TASK ITEM: All of the data should be repeated exactly; pictures are not part of the copy.

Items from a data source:
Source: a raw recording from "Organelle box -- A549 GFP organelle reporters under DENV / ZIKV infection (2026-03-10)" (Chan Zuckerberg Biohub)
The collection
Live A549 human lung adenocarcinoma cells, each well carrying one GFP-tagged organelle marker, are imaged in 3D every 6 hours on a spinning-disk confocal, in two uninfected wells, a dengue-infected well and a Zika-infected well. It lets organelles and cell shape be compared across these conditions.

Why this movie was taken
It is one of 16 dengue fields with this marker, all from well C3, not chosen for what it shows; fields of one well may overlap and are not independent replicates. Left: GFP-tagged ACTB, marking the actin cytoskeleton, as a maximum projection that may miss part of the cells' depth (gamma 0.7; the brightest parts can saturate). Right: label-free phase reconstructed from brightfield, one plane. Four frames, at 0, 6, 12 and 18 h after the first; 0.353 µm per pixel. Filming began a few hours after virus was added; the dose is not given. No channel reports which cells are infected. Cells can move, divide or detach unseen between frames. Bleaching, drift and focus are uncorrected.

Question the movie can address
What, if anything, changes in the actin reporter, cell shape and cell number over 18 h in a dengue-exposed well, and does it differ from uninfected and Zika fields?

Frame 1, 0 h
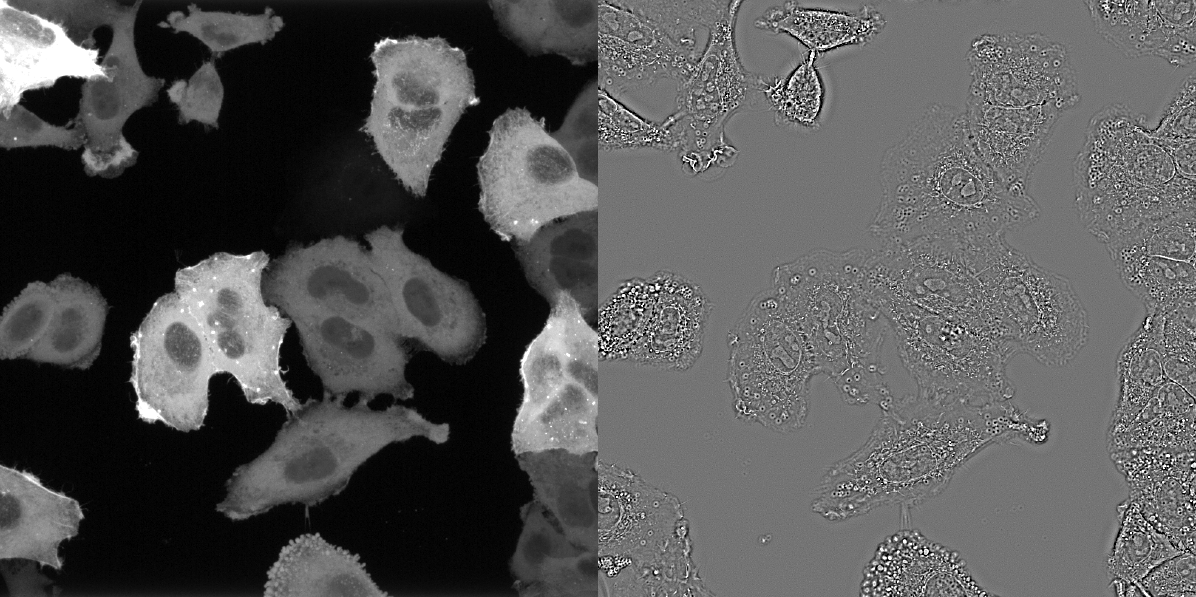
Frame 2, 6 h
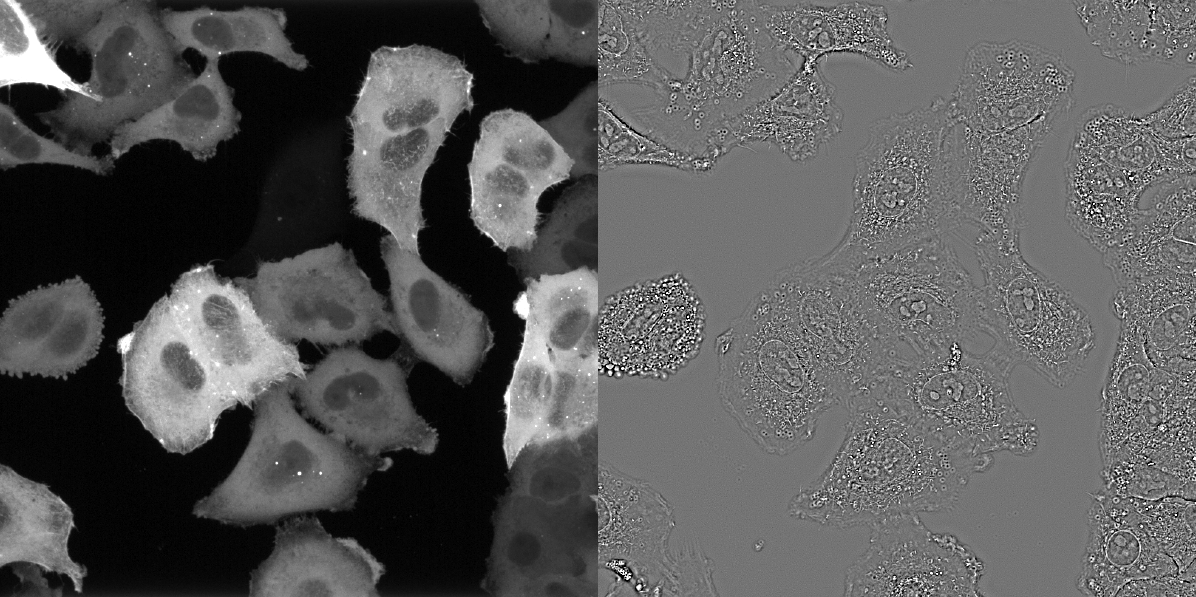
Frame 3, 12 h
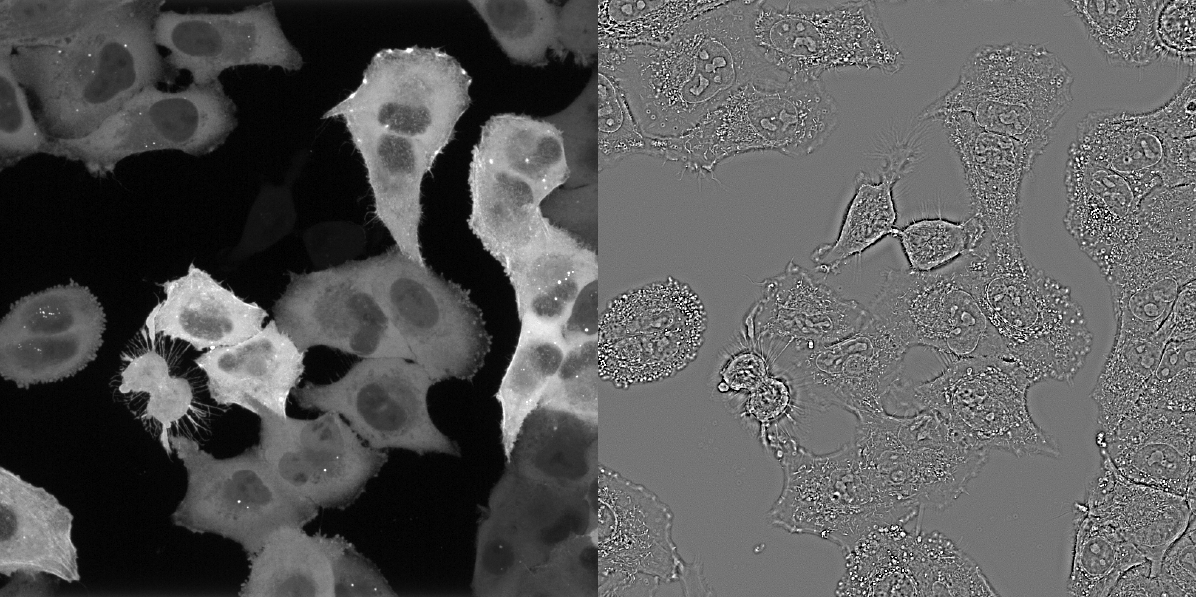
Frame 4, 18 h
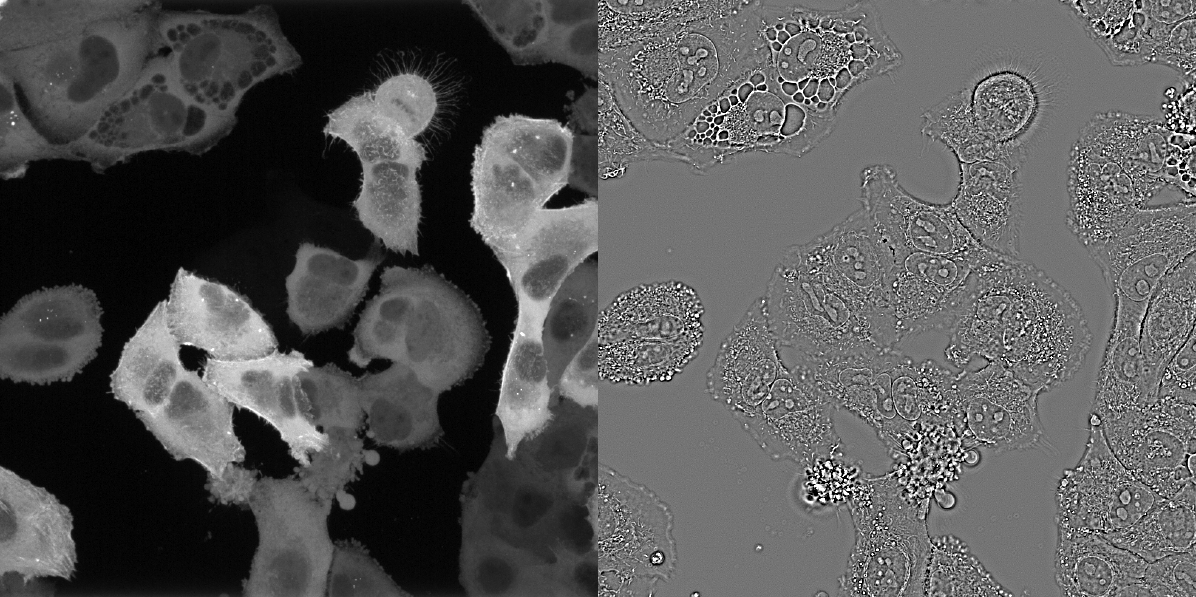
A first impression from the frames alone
Two probable sisters fill with packed vacuoles within one 6 h interval but stay spread. Seen: both cells look ordinary at 12 h. At 18 h smooth vacuoles are packed round their nuclei in both channels. The vacuoles exclude GFP-ACTB and have no obvious actin rim, and the cells keep their broad footprint, while the adjoining cell stays largely clear. Known: flaviviruses remodel ER, and Zika can cause ER-derived vacuolation with paraptosis-like death; dengue is less often linked to it. Inference: the fluid compartments are ER-derived or endolysosomal, and they enlarge fast without collapse of the cortex. Shared infection before or around division, or inherited susceptibility, could time both cells together. Infection is not shown.

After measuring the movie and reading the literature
Paired cells fill with fluid bubbles, stay spread
In a dengue-exposed dish, two linked lung cells, probably born from one division, both filled with fluid-looking bubbles within the same six hours while staying flat and attached; similar bubbles appeared in one of two other dengue-well fields and in the one Zika field examined, but in neither of two uninfected fields, too few to prove that a virus caused them.

Not tested first: no channel shows infection or vacuole origin, each virus has one well, and sister synchrony rests on one pair chosen because it showed the effect.

Seen: both of two linked cells in a dengue-exposed well turn from ordinary to foam-like between 12 and 18 h. The vacuoles are dark with bright walls in phase and dark in GFP-actin. Holes present in both channels rise from 0 to 17 and 0 to 11, while the touching neighbour goes from 1 to 0. A maximum projection can hide vacuoles but not create holes, and the single-plane phase agrees; small vacuoles at 12 h could have been hidden. Saturation is negligible and no frames repeat.

The cells stay spread: hand-drawn outlines change from 1072 to 1246 and 1034 to 997 µm². No actin rim is resolved, though a thin one could be missed. Mean GFP drops 28% and 22% in the pair but not in the neighbour, perhaps because fluid displaces cytoplasm.

The pair are probably sisters: small, bridged and equally bright at 0 h, linked at 6 h. The division was not filmed. The first reader did not report about three more vacuolated cells at the right of the field at 18 h. The timing may be field-wide rather than familial.

Elsewhere at 18 h, DENV_9 has one unmistakable foam cell and a neighbour with large vacuoles; DENV_13 has none; the Zika field has at least two vacuolated cells, with larger, paler compartments. Neither uninfected field has packed vacuoles, although both contain small vesicles and one a blebbing cell. That is 3 of 4 virus-well fields against 0 of 2 (one-sided exact p = 0.2), judged unblinded. An automated detector missed the Zika vacuoles and scored a few holes in uninfected frames, so it gives no frequencies.

Inferred: a virus-associated vacuolar effect of the paraptosis-like kind described for Zika, where vacuoles derive from the ER, about 60%. Endolysosomal or macropinocytic swelling would look the same. Well-specific stress remains possible, as does a bystander effect like that in dengue-exposed monocytes. Death of these cells was not filmed.

The record reports none of this. The nearest paper opened is the Zika ER review PMC6971992. What may be new is a dengue-exposed A549 case in a probable sister pair, but the key Zika paper could not be opened, so absence from print is weak evidence. Viral antigen, ER, LAMP1 and dextran markers, scored blind over all 16 dengue, 15 Zika and 31 uninfected fields, would decide it.

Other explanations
These overlap (origin of vacuoles versus trigger), so percentages do not sum.
1. Origin: endolysosomal or macropinocytic swelling (methuosis-like), virus-triggered or not, about 40%. For: smooth, rounded, fluid-like; A549 cells vacuolate this way with a drug (abstract only, PMC9267113). Nothing in the images decides it.
2. Trigger: well-specific or culture stress rather than virus, about 30%. For: one well per virus, last frame only, 0 of 2 control fields is weak absence. Against: seen in two differently treated wells (C3, D3).
3. Trigger: cytokine effect on uninfected bystanders, about 10%. Precedent in dengue-exposed blood monocytes through TNF-alpha (PMC8121593). Cannot be excluded.
4. Lipid droplets, blebs, multilobed nuclei, projection or focus artefact, under 2%. Vacuole interiors are dark in phase (droplets are expected bright, established knowledge); blebs are bright outpockets and occur in an uninfected field; lobed nuclei mimic holes in GFP only (DENV_13).
5. Shared timing from the field-wide time course or chance rather than kinship, about 60%. For: about three other cells, not known to be kin, vacuolated by the same frame. A younger bridged pair at 12 h in this field shows no packed vacuoles at 18 h, which is concordant but does not separate kinship from age.

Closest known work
Nearest opened: PMC6971992 (passages read): review; Zika causes extensive ER-derived vacuoles and paraptosis-like death, by time-lapse and EM, citing Monel 2017. Same: extensive cytoplasmic vacuoles. Differs: Zika, origin shown; no dengue A549 case or sister timing in the passages read. Left as possibly new: a dengue-exposed A549 case with an actin reporter, in a probable sister pair.
PMC5470047 (Monel 2017, EMBO J): tried, not in the open collection, so its dengue or A549 content is unchecked.
PMC7508361 (passages read): Zika-infected myoblasts vacuolate, paraptosis-like, caspase-independent. Different virus and cell.
PMC8121593 (passages read): dengue exposure vacuolates blood monocytes at 24 h (83% versus 24% mock), linked to TNF-alpha. Same virus; different cell, fixed stain.
PMC10754076 (passages read): flaviviruses including dengue gather ER into perinuclear replication compartments. The vacuole-free granular zone might relate, but a similar pale zone is present at 12 h and in the non-vacuolated neighbour.
PMC5850360 (passages read): Zika strain-dependent cytopathic effect; no vacuoles in passages found.
PMC13288479 (abstract only): asymmetric clustering of Zika and West Nile vesicles, including A549.

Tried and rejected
An automatic whole-field hole detector gave 10 dual-channel holes in the main field at 18 h against 0, 0, 2 before; 6 in DENV_9 at 18 h; 1 in DENV_13; but 0 in ZIKV_7, where vacuoles are visible, so it fails that positive control. In uninfected fields it gave 3 at 0 h and 1 at 18 h (un2_12) and 1 at 0 h (un1_8). It was therefore not used for frequencies; field calls rest on unblinded viewing.
Not possible: per-cell frequency (cells cropped, denominators not counted) and any test of sister synchrony (one pair, chosen because it showed the effect).
A folder 'other9' was on disk though I had not opened it; a check printed its brightness statistics, and I did not use it.

EXERCISE RESPONSE:
Source: a raw recording from "Organelle box -- A549 GFP organelle reporters under DENV / ZIKV infection (2026-03-10)" (Chan Zuckerberg Biohub)
The collection
Live A549 human lung adenocarcinoma cells, each well carrying one GFP-tagged organelle marker, are imaged in 3D every 6 hours on a spinning-disk confocal, in two uninfected wells, a dengue-infected well and a Zika-infected well. It lets organelles and cell shape be compared across these conditions.

Why this movie was taken
It is one of 16 dengue fields with this marker, all from well C3, not chosen for what it shows; fields of one well may overlap and are not independent replicates. Left: GFP-tagged ACTB, marking the actin cytoskeleton, as a maximum projection that may miss part of the cells' depth (gamma 0.7; the brightest parts can saturate). Right: label-free phase reconstructed from brightfield, one plane. Four frames, at 0, 6, 12 and 18 h after the first; 0.353 µm per pixel. Filming began a few hours after virus was added; the dose is not given. No channel reports which cells are infected. Cells can move, divide or detach unseen between frames. Bleaching, drift and focus are uncorrected.

Question the movie can address
What, if anything, changes in the actin reporter, cell shape and cell number over 18 h in a dengue-exposed well, and does it differ from uninfected and Zika fields?

Frame 1, 0 h
Frame 2, 6 h
Frame 3, 12 h
Frame 4, 18 h
A first impression from the frames alone
Two probable sisters fill with packed vacuoles within one 6 h interval but stay spread. Seen: both cells look ordinary at 12 h. At 18 h smooth vacuoles are packed round their nuclei in both channels. The vacuoles exclude GFP-ACTB and have no obvious actin rim, and the cells keep their broad footprint, while the adjoining cell stays largely clear. Known: flaviviruses remodel ER, and Zika can cause ER-derived vacuolation with paraptosis-like death; dengue is less often linked to it. Inference: the fluid compartments are ER-derived or endolysosomal, and they enlarge fast without collapse of the cortex. Shared infection before or around division, or inherited susceptibility, could time both cells together. Infection is not shown.

After measuring the movie and reading the literature
Paired cells fill with fluid bubbles, stay spread
In a dengue-exposed dish, two linked lung cells, probably born from one division, both filled with fluid-looking bubbles within the same six hours while staying flat and attached; similar bubbles appeared in one of two other dengue-well fields and in the one Zika field examined, but in neither of two uninfected fields, too few to prove that a virus caused them.

Not tested first: no channel shows infection or vacuole origin, each virus has one well, and sister synchrony rests on one pair chosen because it showed the effect.

Seen: both of two linked cells in a dengue-exposed well turn from ordinary to foam-like between 12 and 18 h. The vacuoles are dark with bright walls in phase and dark in GFP-actin. Holes present in both channels rise from 0 to 17 and 0 to 11, while the touching neighbour goes from 1 to 0. A maximum projection can hide vacuoles but not create holes, and the single-plane phase agrees; small vacuoles at 12 h could have been hidden. Saturation is negligible and no frames repeat.

The cells stay spread: hand-drawn outlines change from 1072 to 1246 and 1034 to 997 µm². No actin rim is resolved, though a thin one could be missed. Mean GFP drops 28% and 22% in the pair but not in the neighbour, perhaps because fluid displaces cytoplasm.

The pair are probably sisters: small, bridged and equally bright at 0 h, linked at 6 h. The division was not filmed. The first reader did not report about three more vacuolated cells at the right of the field at 18 h. The timing may be field-wide rather than familial.

Elsewhere at 18 h, DENV_9 has one unmistakable foam cell and a neighbour with large vacuoles; DENV_13 has none; the Zika field has at least two vacuolated cells, with larger, paler compartments. Neither uninfected field has packed vacuoles, although both contain small vesicles and one a blebbing cell. That is 3 of 4 virus-well fields against 0 of 2 (one-sided exact p = 0.2), judged unblinded. An automated detector missed the Zika vacuoles and scored a few holes in uninfected frames, so it gives no frequencies.

Inferred: a virus-associated vacuolar effect of the paraptosis-like kind described for Zika, where vacuoles derive from the ER, about 60%. Endolysosomal or macropinocytic swelling would look the same. Well-specific stress remains possible, as does a bystander effect like that in dengue-exposed monocytes. Death of these cells was not filmed.

The record reports none of this. The nearest paper opened is the Zika ER review PMC6971992. What may be new is a dengue-exposed A549 case in a probable sister pair, but the key Zika paper could not be opened, so absence from print is weak evidence. Viral antigen, ER, LAMP1 and dextran markers, scored blind over all 16 dengue, 15 Zika and 31 uninfected fields, would decide it.

Other explanations
These overlap (origin of vacuoles versus trigger), so percentages do not sum.
1. Origin: endolysosomal or macropinocytic swelling (methuosis-like), virus-triggered or not, about 40%. For: smooth, rounded, fluid-like; A549 cells vacuolate this way with a drug (abstract only, PMC9267113). Nothing in the images decides it.
2. Trigger: well-specific or culture stress rather than virus, about 30%. For: one well per virus, last frame only, 0 of 2 control fields is weak absence. Against: seen in two differently treated wells (C3, D3).
3. Trigger: cytokine effect on uninfected bystanders, about 10%. Precedent in dengue-exposed blood monocytes through TNF-alpha (PMC8121593). Cannot be excluded.
4. Lipid droplets, blebs, multilobed nuclei, projection or focus artefact, under 2%. Vacuole interiors are dark in phase (droplets are expected bright, established knowledge); blebs are bright outpockets and occur in an uninfected field; lobed nuclei mimic holes in GFP only (DENV_13).
5. Shared timing from the field-wide time course or chance rather than kinship, about 60%. For: about three other cells, not known to be kin, vacuolated by the same frame. A younger bridged pair at 12 h in this field shows no packed vacuoles at 18 h, which is concordant but does not separate kinship from age.

Closest known work
Nearest opened: PMC6971992 (passages read): review; Zika causes extensive ER-derived vacuoles and paraptosis-like death, by time-lapse and EM, citing Monel 2017. Same: extensive cytoplasmic vacuoles. Differs: Zika, origin shown; no dengue A549 case or sister timing in the passages read. Left as possibly new: a dengue-exposed A549 case with an actin reporter, in a probable sister pair.
PMC5470047 (Monel 2017, EMBO J): tried, not in the open collection, so its dengue or A549 content is unchecked.
PMC7508361 (passages read): Zika-infected myoblasts vacuolate, paraptosis-like, caspase-independent. Different virus and cell.
PMC8121593 (passages read): dengue exposure vacuolates blood monocytes at 24 h (83% versus 24% mock), linked to TNF-alpha. Same virus; different cell, fixed stain.
PMC10754076 (passages read): flaviviruses including dengue gather ER into perinuclear replication compartments. The vacuole-free granular zone might relate, but a similar pale zone is present at 12 h and in the non-vacuolated neighbour.
PMC5850360 (passages read): Zika strain-dependent cytopathic effect; no vacuoles in passages found.
PMC13288479 (abstract only): asymmetric clustering of Zika and West Nile vesicles, including A549.

Tried and rejected
An automatic whole-field hole detector gave 10 dual-channel holes in the main field at 18 h against 0, 0, 2 before; 6 in DENV_9 at 18 h; 1 in DENV_13; but 0 in ZIKV_7, where vacuoles are visible, so it fails that positive control. In uninfected fields it gave 3 at 0 h and 1 at 18 h (un2_12) and 1 at 0 h (un1_8). It was therefore not used for frequencies; field calls rest on unblinded viewing.
Not possible: per-cell frequency (cells cropped, denominators not counted) and any test of sister synchrony (one pair, chosen because it showed the effect).
A folder 'other9' was on disk though I had not opened it; a check printed its brightness statistics, and I did not use it.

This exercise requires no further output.